Last Friday, the Intergovernmental Panel on Climate Change went public with their Fifth Assessment report in Stockholm. The report supplied us with more reasons to dread the coming effects of global warming, and even more reasons to urge politicians to act.
One of the key new features in the IPCC report is the global accumulative “carbon budget”. The IPCC confirms earlier findings that there is an allowence for less than 1000 gigatons of CO2 in the atmosphere for the rest of the century, if we are to avoid dangerous climate change above two degrees warming. This is less than a third of proven fossil reserves, and will be consumed in less than 30 years at current emission levels.
In neighbouring Norway, often described as a “world-leader in the combat against climate change”, a population of just over 5 million reap the profits in being the world's second largest gas exporter and the sixth largest oil exporter. The investments in the sector are growing year by year.

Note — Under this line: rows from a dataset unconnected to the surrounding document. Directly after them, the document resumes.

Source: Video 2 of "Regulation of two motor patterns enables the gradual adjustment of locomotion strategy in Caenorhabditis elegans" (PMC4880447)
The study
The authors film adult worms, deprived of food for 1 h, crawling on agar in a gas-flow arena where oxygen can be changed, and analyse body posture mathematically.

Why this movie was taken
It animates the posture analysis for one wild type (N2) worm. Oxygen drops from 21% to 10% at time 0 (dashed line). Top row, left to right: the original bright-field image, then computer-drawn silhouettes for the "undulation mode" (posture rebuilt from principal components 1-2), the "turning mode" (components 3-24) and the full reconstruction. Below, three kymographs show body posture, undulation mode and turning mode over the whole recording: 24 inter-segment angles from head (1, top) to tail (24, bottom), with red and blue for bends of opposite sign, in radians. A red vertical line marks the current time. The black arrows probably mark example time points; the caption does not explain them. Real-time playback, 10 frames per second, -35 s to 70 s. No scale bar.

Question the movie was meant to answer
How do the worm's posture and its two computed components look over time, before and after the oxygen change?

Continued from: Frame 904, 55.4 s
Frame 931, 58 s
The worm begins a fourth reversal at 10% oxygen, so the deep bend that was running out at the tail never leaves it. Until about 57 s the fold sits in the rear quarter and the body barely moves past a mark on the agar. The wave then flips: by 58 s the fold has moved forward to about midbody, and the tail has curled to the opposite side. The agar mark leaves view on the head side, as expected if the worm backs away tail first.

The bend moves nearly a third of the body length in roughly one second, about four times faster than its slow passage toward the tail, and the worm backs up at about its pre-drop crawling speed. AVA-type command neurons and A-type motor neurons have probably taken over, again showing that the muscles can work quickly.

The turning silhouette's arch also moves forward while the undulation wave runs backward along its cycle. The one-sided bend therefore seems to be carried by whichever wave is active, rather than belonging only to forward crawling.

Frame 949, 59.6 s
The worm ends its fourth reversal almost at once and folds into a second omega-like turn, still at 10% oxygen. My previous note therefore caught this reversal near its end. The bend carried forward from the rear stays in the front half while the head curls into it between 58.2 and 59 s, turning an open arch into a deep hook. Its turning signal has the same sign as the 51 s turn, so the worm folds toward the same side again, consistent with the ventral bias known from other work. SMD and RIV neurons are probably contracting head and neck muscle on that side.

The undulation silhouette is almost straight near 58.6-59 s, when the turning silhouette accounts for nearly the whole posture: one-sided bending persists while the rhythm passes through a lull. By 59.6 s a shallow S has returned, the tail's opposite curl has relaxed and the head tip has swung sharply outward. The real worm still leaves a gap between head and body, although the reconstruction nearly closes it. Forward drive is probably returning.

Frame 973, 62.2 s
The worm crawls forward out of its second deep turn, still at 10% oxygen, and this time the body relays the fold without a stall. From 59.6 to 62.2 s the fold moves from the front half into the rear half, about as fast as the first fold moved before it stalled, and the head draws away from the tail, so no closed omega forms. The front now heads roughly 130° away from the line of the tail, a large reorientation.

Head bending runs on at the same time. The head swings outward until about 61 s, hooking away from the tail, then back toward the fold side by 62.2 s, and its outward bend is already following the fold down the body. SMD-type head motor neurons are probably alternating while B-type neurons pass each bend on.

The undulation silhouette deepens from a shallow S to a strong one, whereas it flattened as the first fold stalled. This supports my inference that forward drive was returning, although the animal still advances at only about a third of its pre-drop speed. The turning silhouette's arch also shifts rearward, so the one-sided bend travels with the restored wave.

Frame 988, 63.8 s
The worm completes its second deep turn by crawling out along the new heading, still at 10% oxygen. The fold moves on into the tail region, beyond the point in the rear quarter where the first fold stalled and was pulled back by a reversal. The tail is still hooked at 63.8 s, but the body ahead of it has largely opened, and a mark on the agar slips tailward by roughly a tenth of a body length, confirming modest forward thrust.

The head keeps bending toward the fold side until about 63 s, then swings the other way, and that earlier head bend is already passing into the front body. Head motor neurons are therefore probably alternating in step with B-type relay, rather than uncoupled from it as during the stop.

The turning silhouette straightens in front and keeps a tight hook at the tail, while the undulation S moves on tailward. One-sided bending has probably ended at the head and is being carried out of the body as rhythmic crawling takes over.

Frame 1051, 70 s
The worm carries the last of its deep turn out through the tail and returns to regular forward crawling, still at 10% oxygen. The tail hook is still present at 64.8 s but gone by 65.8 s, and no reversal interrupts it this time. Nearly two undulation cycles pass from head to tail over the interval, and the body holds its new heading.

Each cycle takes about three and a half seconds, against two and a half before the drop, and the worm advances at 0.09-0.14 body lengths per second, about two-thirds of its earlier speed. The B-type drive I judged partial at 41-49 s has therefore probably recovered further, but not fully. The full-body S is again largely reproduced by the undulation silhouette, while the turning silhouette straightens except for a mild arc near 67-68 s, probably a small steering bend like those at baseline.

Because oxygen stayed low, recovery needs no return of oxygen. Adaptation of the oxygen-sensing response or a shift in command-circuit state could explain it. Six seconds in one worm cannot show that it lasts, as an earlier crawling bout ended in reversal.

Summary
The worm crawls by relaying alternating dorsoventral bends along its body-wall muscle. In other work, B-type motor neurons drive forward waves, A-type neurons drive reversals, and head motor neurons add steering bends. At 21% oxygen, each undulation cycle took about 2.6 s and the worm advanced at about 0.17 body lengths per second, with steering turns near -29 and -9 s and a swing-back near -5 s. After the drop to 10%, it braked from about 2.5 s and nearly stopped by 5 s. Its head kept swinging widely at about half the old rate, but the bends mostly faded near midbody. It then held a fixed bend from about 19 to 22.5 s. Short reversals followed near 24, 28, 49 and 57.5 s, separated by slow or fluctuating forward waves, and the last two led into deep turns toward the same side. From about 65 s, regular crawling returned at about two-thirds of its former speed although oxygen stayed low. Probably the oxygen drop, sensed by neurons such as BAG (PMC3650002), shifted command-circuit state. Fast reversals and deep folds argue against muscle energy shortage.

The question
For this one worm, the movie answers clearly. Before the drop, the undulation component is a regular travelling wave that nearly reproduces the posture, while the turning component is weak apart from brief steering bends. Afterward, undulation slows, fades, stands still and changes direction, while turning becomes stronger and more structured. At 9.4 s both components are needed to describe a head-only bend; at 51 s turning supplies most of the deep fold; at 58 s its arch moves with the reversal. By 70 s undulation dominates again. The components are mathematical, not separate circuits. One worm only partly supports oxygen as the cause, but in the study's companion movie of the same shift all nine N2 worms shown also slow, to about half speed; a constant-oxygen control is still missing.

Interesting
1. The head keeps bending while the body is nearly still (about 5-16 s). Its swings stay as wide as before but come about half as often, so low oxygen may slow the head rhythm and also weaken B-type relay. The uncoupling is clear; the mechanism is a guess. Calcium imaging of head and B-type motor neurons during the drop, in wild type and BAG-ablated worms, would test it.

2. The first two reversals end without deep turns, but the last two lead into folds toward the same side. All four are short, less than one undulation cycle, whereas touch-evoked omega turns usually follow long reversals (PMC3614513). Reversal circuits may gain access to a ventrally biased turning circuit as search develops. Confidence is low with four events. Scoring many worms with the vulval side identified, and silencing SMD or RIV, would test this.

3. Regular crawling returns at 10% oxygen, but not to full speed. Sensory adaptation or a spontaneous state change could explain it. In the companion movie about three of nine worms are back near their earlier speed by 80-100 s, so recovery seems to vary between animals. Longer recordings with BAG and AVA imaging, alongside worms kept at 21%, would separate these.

Along with the rest of the world, we are debating how to manage a limited resource and how to achieve the necessary emission cuts to avoid disastrous global warming.

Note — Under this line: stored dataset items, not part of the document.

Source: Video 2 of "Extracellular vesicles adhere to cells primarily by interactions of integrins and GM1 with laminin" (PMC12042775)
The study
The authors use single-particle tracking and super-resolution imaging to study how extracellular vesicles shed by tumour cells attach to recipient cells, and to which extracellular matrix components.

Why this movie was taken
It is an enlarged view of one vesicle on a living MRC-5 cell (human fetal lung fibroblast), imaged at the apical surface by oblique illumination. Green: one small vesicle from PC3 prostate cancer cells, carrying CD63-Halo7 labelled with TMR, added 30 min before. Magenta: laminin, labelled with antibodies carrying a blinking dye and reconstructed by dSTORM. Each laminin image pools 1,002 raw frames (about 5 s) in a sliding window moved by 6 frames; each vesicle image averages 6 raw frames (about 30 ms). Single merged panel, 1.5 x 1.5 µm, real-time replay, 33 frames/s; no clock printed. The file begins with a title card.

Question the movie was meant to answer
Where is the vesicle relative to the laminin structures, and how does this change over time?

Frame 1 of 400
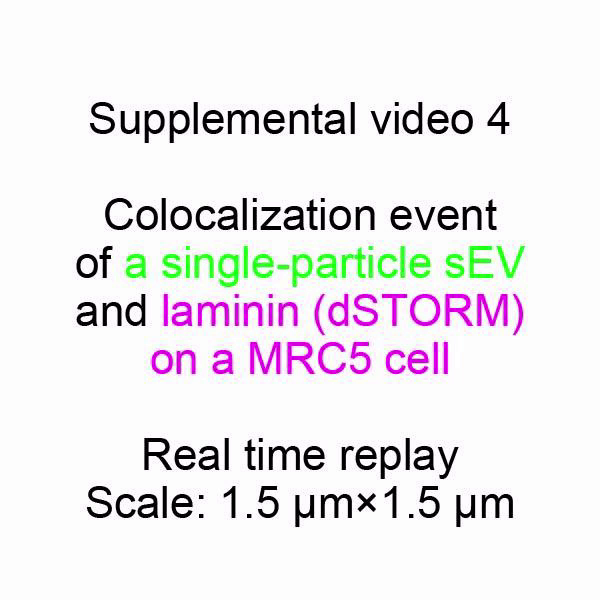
The system is a meeting between a tumour-derived vesicle and the matrix on a living fibroblast. PC3 cells release small extracellular vesicles, and those carrying CD63 measure about 70 nm across in related work (PMC11903687). CD63, a tetraspanin in the vesicle membrane, carries the Halo tag that reports this one. MRC-5 fibroblasts hold extracellular matrix on their surface. Laminin, one component, is a large heterotrimer that binds integrins and dystroglycan and can self-assemble. In related work, the integrins α6β1 and α6β4 are implicated in binding of PC3 vesicles to laminin (PMC13276562), so a vesicle could dock on laminin rather than directly on the plasma membrane.

The experiment tests this through position and motion. A free vesicle of this size would diffuse out of a 1.5 µm field in a fraction of a second, so lingering there would imply attachment. Staying with laminin would favour laminin as the anchor, though a nearby receptor or another matrix protein could also hold it. Each laminin image pools about 5 s, against 30 ms for the vesicle, so fast laminin movements will be blurred and blinking can alter its apparent shape.

This frame is only the title card. It announces a colocalization event, but shows neither vesicle nor laminin, so their starting arrangement is still unknown.

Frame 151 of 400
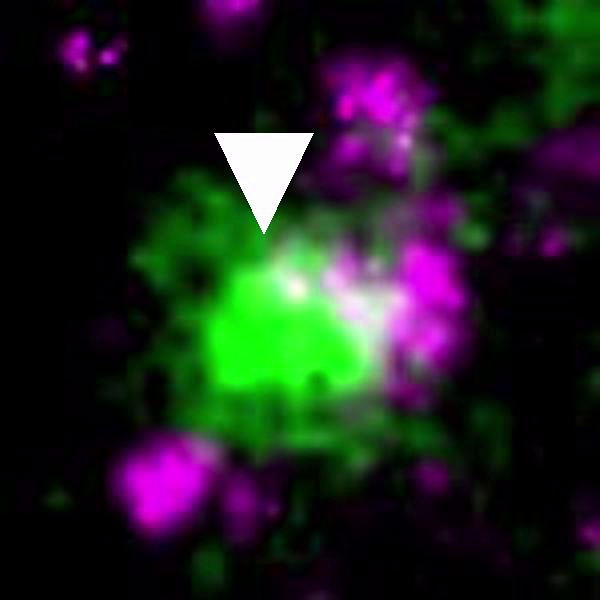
The vesicle is sitting on the fibroblast's apical surface at the edge of a laminin cluster, close enough that its CD63 signal overlaps laminin along one flank, including a small spot near the arrowhead. Most of the CD63 signal, however, lies over a laminin-poor gap. The CD63 spot is several hundred nanometres wide because diffraction spreads it, so only its centre marks the vesicle. That centre lies some 40–60 nm outside the displayed laminin edge and roughly 100 nm from the middle of the small spot. Contact is plausible for a vesicle about 70 nm across, but the overlap alone does not prove it. The arrowhead has the colour that a companion movie's legend gives to vesicles "localized alone", so the authors probably do not yet count this one as near laminin.

The fibroblast displays laminin as separate patches, up to a few hundred nanometres across, rather than the continuous sheet known from basement membranes. These could act as scattered docking sites, perhaps through integrins on the vesicle. Sparse antibody labelling could also break up a more continuous network, and the same group draws each dye blink several times wider than its localization error (PMC13276562), which enlarges patches. With one view of the pair so far, stable binding cannot yet be told from a passing encounter.

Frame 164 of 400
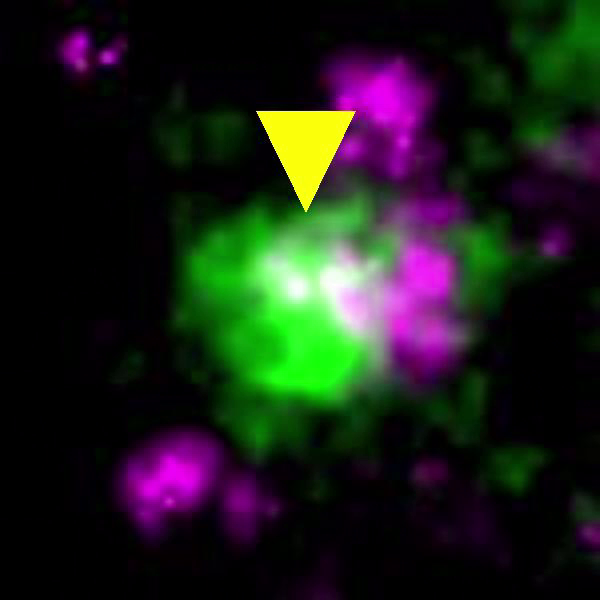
The vesicle stays beside the same laminin patches for about 0.4 s and edges slightly closer to them, which suggests it is tethered rather than passing by. A free vesicle of this size in water would typically travel a micrometre or more in that time, yet its CD63 centre scatters by only tens of nanometres. Cell-surface crowding could also slow it, so attachment is likely but not proven.

Averaged over many 30 ms images, the CD63 centre shifts by about 30 nm toward the laminin, from some 30–40 nm outside the displayed edge to about 10 nm. The arrowhead changes colour at about 0.3 s, alongside this small approach. In a companion movie that colour marks vesicles within 100 nm of a laminin boundary, so the authors probably call colocalization from here. The step is barely larger than the position error of one image, so it is a small shift along the laminin edge, not a visible capture. The changing shape and brightness of the CD63 signal mostly reflect photon noise.

A second CD63 signal flickers at a far corner of the field, probably a neighbouring vesicle partly in view. The laminin patches keep their places, but successive reconstructions share over 90% of their raw frames, so this says little about laminin's own motion.

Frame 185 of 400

Along with the rest of the world, we live in a carbon bubble, in which, despite increasingly urgent warnings from scientists and environmentalists, we keep pumping up fossil fuels at record speed, pushing greener industry aside as we do so. In Norway the fossil fuels industry is by far the country's largest, and our reliance on this industry is not just a threat to the green industry, but to our entire economy, as has lately been pointed out by various individuals and organizations, including the IMF.
Our goal is not to get rid of the oil industry tomorrow. Nor is it to set a date for when the last oil worker will be out of a job. On the contrary, we want to keep the industry going for generations, but at a significantly lower level than we see today. To achieve this in a way that does not lead to mass unemployment (an estimated 250,000 people - or one in twenty Norwegians - are involved in the fossil fuel industry) we need a plan that combines both environmental policy and the oil workers' interests. That was the starting point when labour unions and environmental NGOs sat down to draft a plan on how we might realistically deflate Norway's inflated oil industry in a way that also retains the interests of the industry's employees.

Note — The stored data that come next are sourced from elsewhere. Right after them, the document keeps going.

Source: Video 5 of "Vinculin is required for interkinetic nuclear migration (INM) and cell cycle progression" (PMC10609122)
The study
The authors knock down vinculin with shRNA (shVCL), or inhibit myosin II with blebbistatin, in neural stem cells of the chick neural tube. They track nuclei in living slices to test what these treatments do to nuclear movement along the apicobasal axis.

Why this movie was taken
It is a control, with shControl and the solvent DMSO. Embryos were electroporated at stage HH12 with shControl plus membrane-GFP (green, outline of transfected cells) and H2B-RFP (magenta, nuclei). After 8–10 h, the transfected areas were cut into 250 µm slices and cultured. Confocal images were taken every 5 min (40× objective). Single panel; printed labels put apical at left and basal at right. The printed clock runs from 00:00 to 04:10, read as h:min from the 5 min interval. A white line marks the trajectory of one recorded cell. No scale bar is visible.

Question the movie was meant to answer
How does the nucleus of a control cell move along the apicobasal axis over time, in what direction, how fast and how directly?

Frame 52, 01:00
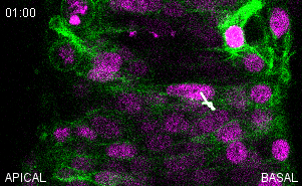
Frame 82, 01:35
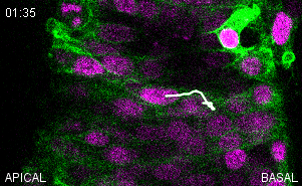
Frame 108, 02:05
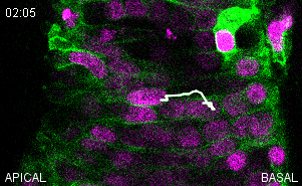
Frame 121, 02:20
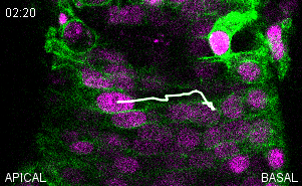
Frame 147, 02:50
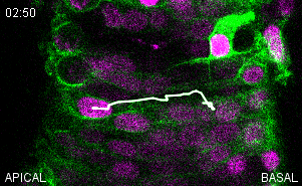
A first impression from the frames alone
Small H2B-RFP puncta stay on one apicobasal line but change position and number from image to image, possibly shuttling inside one column. Seen: one to several small, intense H2B-RFP bodies recur at nearly the same lateral level from 01:00 to 04:10. Their positions along the apicobasal axis differ between successive images, over a stretch of roughly one to two nuclear lengths. They lie in a column with little membrane-GFP or H2B-RFP, while nuclei nearby change depth much more slowly. The earlier notes reported that such bodies persist, but not this linear confinement or apparent mobility. Known: neuroepithelial cells can take up apoptotic debris, and microtubules run along their apicobasal axis. Inference: an unlabelled neighbour may have engulfed H2B-labelled debris and be moving the phagosomes both ways along its axis. Several static fragments entering and leaving focus would look similar, because individual puncta cannot be linked across 5 min.

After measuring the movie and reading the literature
DNA specks move along one column, in bursts
In a slice of chick neural tube, small specks of labelled chromatin, probably the remains of a dead cell, stay in one narrow column for over three hours, and the brightest appears to make one 40-minute burst of large back-and-forth moves along it; whether a living cell has swallowed and is carrying them was not tested.

First, what cannot be tested: these movies have no usable z information, no label on the host cell, no phagosome marker, and 5 min between images. Engulfment and motor transport are therefore inference.

What is seen is narrower than the first reader's wording. Small intense H2B-RFP specks lie in a lane almost free of membrane-GFP in 39 of 39 images from 60 to 250 min, spread three times more along the apicobasal axis than across it. They become bright at a jump in the recording, so their time of origin is unknown.

From 105 min exactly one bright body is present in 28 of 30 images. This favours one moving body over several blinking ones, though images are not independent and focus does vary. Its motion is not continuous. Nine steps between 180 and 220 min are all axial: about 43 px apical, 58 px basal, then 32 px apical by 225 min, with size and signal of the same order. Six flow-corrected steps exceed the 99th percentile of local nuclear steps, and all six are in this burst. The other 18 steps show no clear axial bias (9 along, 6 across) and resemble nuclear motion. At 60-100 min the brightest spot switches identity and proves nothing.

Two of five other movies give related cases. In Video 3, under blebbistatin, one body is the only bright spot in 37 of 40 images and makes 22 larger axial against 6 larger lateral steps, in a search window that favoured the axis. In Video 2 a body that drifts slowly for nearly five hours dims in green and gives way to red-only specks in a row, but a fixed spot persists in 17 of 25 later images. That supports the focus rival for part of the signal. Videos 4 and 7 are inconclusive and Video 6 was not measured.

The best explanation is debris of a dead cell inside an unlabelled neuroepithelial cell, moved along its axis in bursts (0.5). Fixed fragments changing focus (0.22) and debris pushed between cells (0.18) remain open.

The paper plots only nuclei in Figs 4 and 5, although debris spots are visible unmarked in Fig. 4 stills; no text on debris or phagocytosis was found. The nearest opened paper shows Müller glia degrading engulfed cells in an apical process; small phagosomes elsewhere move both ways at a similar pace. The authors' original z-stacks would settle the focus question; lysosome label, fast imaging and nocodazole would test the rest.

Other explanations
1. Fixed fragments moving in and out of focus: 0.22. For: V2 keeps a spot at x=87 in 17 of 25 images, with others beyond x=95 in 11 of 25; outside the burst the main body hardly moves (18 steps); summed signal varies. Against: one bright spot in 28 of 30 images; with independent flicker the best-case probability is 4e-7, but images are not independent (0.001 if 10 are) and a joint tilt of the slice could swap fragments; similar size and signal across the jumps.

2. Debris outside cells, pushed by neighbours or their processes: 0.18. For: host membrane not resolved. Against: burst steps exceed nuclear steps and reverse.

3. Carried by a motile phagocyte or by the very bright basal cell: 0.06. It has thin processes near the row; specks have no GFP.

4. Drift or display artefact: 0.04. Local nuclear flow subtracted; saturation alters brightness, not place. The apical debris body in the same movie steps at most 9 px, equally in both axes (11 steps).

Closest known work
Nearest, PMC10820749 (opened at passages): zebrafish Müller glia engulf dying cells and degrade some in an apical process, with LysoTracker and loss of YFP. Same: radial host, debris away from the cell body. Differs: differentiated glia, microglia present, no repeated axial shuttling in the passages read.

PMC5719076 (opened at passages): in macrophages small (1 µm) phagosomes move bidirectionally, about 30 nm/s, motion of small ones largely actin-based. Our largest net step is about 50 nm/s, same order. Differs: beads, macrophages.

PMC3485219: opened, no passage matched; abstract only. PMC13522565, PMC8085119: abstracts only, epithelial or blastomere clearance.

Left as new: apparent axial shuttling of chromatin debris in early chick neuroepithelium, in 1 body here and 1 in V3. No such report in 8 searches of openly licensed papers or in a ninth (39); papers outside that set were not searched.

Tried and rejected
Continuous shuttling throughout: rejected; large steps are confined to 180-220 min. Onset at 01:00: rejected, recording jump. V2 step SD of 15.4 px after break-up as particle speed: rejected, it mixes a fixed spot with others. GFP loss as proof of acidification: not accepted. 'Quiet' V3 body as static control: discarded, track followed background (median peak 27). V7 kymograph swamped by nuclei. Blebbistatin result as proof that myosin II is not needed: not accepted, one body.

As the plan was conceived in and for a Norwegian context, a central premise is the suggestion that the government makes use of its position as majority share holder in Statoil, operator on nearly all the Norwegian fossil fuel fields, and pull the company out of its hazardous projects abroad, such as the Canadian tar sands and the scramble for oil and gas in the Arctic. Likewise, the government’s sovereign wealth fund should extract all investments in the fossil fuel industry.
However, some further simple steps we suggest that would start deflating the carbon bubble could be worthy of consideration by other fossil fuel producing nations.
If we are to limit global warming to two degrees Celsius, we have to leave at least two thirds of all proven fossil fuel reserves unburned, according to the International Energy Agency, and now also confirmend by the IPCC. This means, that we must stop looking for more oil, coal and gas, which are by default additional fuels that we cannot afford to burn.
Also, in order to reduce the level of carbon investments, we have to halt plans to develop newly discovered fields. Simultaneously we should assess what fossil fuel fields are most suited for permanent or temporary closure. Cost considerations could play a major role in selecting these.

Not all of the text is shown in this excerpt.